### The problem
Every record below is to be repeated exactly, with the pictures left out.

### Records shown
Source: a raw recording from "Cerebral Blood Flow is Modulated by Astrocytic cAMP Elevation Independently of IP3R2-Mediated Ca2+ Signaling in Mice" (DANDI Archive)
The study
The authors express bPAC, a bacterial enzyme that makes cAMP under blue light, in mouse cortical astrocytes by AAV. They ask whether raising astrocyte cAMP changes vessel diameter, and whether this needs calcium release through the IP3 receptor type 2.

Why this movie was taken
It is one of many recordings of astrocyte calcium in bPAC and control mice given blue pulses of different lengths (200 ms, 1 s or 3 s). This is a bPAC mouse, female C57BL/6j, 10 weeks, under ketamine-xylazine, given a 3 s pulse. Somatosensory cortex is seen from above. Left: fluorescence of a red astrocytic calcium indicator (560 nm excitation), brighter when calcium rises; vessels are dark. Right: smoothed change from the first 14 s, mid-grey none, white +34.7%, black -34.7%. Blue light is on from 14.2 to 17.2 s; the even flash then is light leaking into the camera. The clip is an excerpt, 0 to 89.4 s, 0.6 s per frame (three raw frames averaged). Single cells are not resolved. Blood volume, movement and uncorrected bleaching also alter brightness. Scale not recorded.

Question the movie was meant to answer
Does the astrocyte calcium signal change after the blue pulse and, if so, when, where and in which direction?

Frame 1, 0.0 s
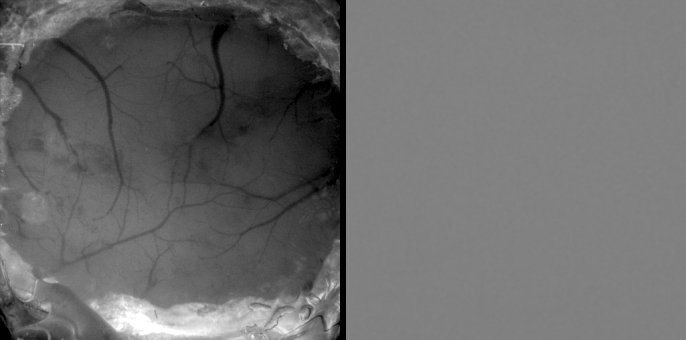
The astrocytes here tile the somatosensory cortex, each contacting many synapses and wrapping nearby vessels with endfeet, so they are placed to link neural activity to blood flow. Their calcium signals come largely from the endoplasmic reticulum through IP3 receptor type 2, usually downstream of Gq-coupled receptors. cAMP is a separate messenger, normally raised by Gs-coupled receptors, such as those for noradrenaline or adenosine. bPAC bypasses those receptors, so the blue pulse will ask whether cAMP made inside astrocytes is enough to change their calcium. In other work bPAC stays active for seconds after light-off, so any response could outlast the pulse.

At this moment the astrocyte population is at rest: the change map is almost uniformly mid-grey, with no wave or local hotspot, and the fluorescence is close to its pre-pulse average. Xylazine suppresses noradrenaline release, which probably helps keep the cells quiet, although events in single astrocytes would be averaged out here. The branching pial vessels stand out as dark because haemoglobin absorbs light and blood lacks the indicator. A change in blood volume could therefore also alter the signal. Indicator brightness is uneven across the cortex, so resting intensity does not by itself map calcium level.

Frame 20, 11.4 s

### Result
Source: a raw recording from "Cerebral Blood Flow is Modulated by Astrocytic cAMP Elevation Independently of IP3R2-Mediated Ca2+ Signaling in Mice" (DANDI Archive)
The study
The authors express bPAC, a bacterial enzyme that makes cAMP under blue light, in mouse cortical astrocytes by AAV. They ask whether raising astrocyte cAMP changes vessel diameter, and whether this needs calcium release through the IP3 receptor type 2.

Why this movie was taken
It is one of many recordings of astrocyte calcium in bPAC and control mice given blue pulses of different lengths (200 ms, 1 s or 3 s). This is a bPAC mouse, female C57BL/6j, 10 weeks, under ketamine-xylazine, given a 3 s pulse. Somatosensory cortex is seen from above. Left: fluorescence of a red astrocytic calcium indicator (560 nm excitation), brighter when calcium rises; vessels are dark. Right: smoothed change from the first 14 s, mid-grey none, white +34.7%, black -34.7%. Blue light is on from 14.2 to 17.2 s; the even flash then is light leaking into the camera. The clip is an excerpt, 0 to 89.4 s, 0.6 s per frame (three raw frames averaged). Single cells are not resolved. Blood volume, movement and uncorrected bleaching also alter brightness. Scale not recorded.

Question the movie was meant to answer
Does the astrocyte calcium signal change after the blue pulse and, if so, when, where and in which direction?

Frame 1, 0.0 s
The astrocytes here tile the somatosensory cortex, each contacting many synapses and wrapping nearby vessels with endfeet, so they are placed to link neural activity to blood flow. Their calcium signals come largely from the endoplasmic reticulum through IP3 receptor type 2, usually downstream of Gq-coupled receptors. cAMP is a separate messenger, normally raised by Gs-coupled receptors, such as those for noradrenaline or adenosine. bPAC bypasses those receptors, so the blue pulse will ask whether cAMP made inside astrocytes is enough to change their calcium. In other work bPAC stays active for seconds after light-off, so any response could outlast the pulse.

At this moment the astrocyte population is at rest: the change map is almost uniformly mid-grey, with no wave or local hotspot, and the fluorescence is close to its pre-pulse average. Xylazine suppresses noradrenaline release, which probably helps keep the cells quiet, although events in single astrocytes would be averaged out here. The branching pial vessels stand out as dark because haemoglobin absorbs light and blood lacks the indicator. A change in blood volume could therefore also alter the signal. Indicator brightness is uneven across the cortex, so resting intensity does not by itself map calcium level.

Frame 20, 11.4 s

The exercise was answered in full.